Problem to work on: Go from the first line below to the one with "Why this movie was taken" and print each line exactly.

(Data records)
☆ ☆ ☆ ☆ ☆

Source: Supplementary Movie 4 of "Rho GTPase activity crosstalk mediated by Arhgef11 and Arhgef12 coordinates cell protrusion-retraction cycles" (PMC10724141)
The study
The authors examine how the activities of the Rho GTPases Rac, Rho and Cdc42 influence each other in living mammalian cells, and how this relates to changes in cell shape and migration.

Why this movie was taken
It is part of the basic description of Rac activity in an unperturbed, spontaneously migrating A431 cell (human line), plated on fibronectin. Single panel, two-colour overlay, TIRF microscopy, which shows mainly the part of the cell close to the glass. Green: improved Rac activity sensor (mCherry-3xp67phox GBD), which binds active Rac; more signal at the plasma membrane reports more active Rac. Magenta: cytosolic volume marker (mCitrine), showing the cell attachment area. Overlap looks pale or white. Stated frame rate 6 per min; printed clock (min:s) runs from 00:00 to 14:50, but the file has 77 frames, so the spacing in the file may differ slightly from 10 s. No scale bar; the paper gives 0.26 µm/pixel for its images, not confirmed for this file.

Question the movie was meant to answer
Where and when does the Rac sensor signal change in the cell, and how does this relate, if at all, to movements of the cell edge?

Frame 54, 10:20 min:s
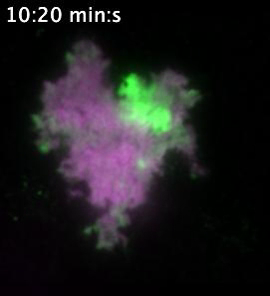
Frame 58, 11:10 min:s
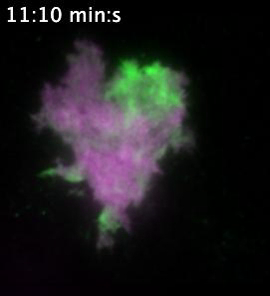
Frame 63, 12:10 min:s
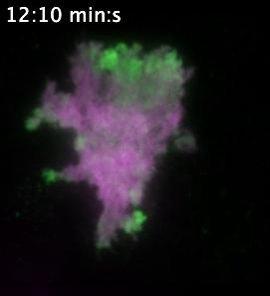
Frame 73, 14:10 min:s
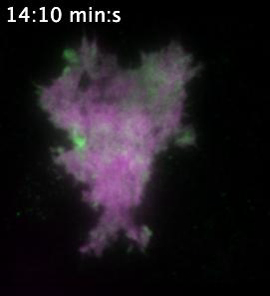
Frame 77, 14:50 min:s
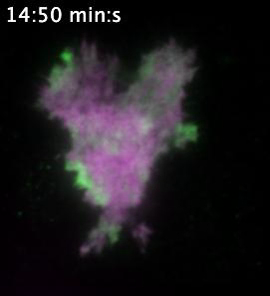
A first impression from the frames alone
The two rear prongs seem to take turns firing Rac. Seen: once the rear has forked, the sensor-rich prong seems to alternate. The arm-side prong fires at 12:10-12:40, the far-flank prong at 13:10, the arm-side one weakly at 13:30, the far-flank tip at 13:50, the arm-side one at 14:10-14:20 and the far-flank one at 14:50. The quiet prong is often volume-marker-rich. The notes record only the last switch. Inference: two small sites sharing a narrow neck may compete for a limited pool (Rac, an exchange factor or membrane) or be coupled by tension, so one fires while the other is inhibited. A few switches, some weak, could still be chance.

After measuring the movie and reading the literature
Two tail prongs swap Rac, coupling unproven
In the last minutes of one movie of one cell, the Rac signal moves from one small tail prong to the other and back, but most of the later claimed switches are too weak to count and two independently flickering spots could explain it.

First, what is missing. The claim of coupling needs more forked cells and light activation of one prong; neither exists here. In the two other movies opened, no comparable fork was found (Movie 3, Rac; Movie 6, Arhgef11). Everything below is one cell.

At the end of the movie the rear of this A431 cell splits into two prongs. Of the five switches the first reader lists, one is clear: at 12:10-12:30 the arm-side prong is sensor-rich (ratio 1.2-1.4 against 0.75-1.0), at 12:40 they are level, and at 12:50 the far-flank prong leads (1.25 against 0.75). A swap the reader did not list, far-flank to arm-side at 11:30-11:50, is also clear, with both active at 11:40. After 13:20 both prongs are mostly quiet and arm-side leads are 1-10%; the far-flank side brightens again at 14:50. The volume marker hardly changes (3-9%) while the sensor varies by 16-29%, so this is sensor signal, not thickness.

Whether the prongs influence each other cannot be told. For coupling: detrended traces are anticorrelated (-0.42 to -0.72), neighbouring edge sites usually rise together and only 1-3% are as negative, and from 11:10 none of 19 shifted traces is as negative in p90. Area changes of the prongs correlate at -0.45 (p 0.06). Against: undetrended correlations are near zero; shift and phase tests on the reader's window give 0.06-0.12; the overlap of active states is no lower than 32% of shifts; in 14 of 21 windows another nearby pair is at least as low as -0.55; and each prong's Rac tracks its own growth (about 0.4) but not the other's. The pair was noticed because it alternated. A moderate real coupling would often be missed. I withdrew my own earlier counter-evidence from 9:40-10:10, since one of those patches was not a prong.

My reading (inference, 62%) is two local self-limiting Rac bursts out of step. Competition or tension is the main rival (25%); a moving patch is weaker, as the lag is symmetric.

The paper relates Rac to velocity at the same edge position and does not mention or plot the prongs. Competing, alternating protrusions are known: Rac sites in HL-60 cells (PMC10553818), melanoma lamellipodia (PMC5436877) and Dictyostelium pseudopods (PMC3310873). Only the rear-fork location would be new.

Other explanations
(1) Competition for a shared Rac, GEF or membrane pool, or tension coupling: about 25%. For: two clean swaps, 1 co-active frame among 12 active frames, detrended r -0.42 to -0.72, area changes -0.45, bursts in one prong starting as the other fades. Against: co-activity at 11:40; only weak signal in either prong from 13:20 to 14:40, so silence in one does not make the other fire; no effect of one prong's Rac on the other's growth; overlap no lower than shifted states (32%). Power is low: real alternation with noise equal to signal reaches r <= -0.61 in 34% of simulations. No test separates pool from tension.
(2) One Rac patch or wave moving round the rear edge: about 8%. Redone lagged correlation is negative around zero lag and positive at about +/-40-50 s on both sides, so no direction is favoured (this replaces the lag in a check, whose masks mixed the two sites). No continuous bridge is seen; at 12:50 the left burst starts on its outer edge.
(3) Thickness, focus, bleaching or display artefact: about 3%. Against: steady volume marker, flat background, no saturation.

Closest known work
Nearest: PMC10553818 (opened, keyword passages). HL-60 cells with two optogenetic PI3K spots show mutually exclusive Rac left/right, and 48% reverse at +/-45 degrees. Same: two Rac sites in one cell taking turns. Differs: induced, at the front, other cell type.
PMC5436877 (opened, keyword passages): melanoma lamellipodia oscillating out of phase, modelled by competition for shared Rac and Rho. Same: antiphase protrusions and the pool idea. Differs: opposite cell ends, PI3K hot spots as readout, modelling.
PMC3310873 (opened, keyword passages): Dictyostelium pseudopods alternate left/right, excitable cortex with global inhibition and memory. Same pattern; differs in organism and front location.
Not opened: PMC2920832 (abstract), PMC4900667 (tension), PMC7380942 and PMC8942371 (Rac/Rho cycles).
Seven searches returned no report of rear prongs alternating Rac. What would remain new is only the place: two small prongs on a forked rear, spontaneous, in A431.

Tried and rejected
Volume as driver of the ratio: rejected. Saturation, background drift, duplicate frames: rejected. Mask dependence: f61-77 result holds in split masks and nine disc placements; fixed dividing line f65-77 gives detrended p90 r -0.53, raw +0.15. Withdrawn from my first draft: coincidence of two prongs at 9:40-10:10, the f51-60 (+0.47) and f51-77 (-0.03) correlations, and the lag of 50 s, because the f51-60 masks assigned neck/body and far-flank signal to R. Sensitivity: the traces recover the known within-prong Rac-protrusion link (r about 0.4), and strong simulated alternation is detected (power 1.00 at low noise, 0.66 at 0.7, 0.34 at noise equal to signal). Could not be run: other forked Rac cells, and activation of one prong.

☆ ☆ ☆ ☆ ☆

Exercise solution:
Source: Supplementary Movie 4 of "Rho GTPase activity crosstalk mediated by Arhgef11 and Arhgef12 coordinates cell protrusion-retraction cycles" (PMC10724141)
The study
The authors examine how the activities of the Rho GTPases Rac, Rho and Cdc42 influence each other in living mammalian cells, and how this relates to changes in cell shape and migration.

Why this movie was taken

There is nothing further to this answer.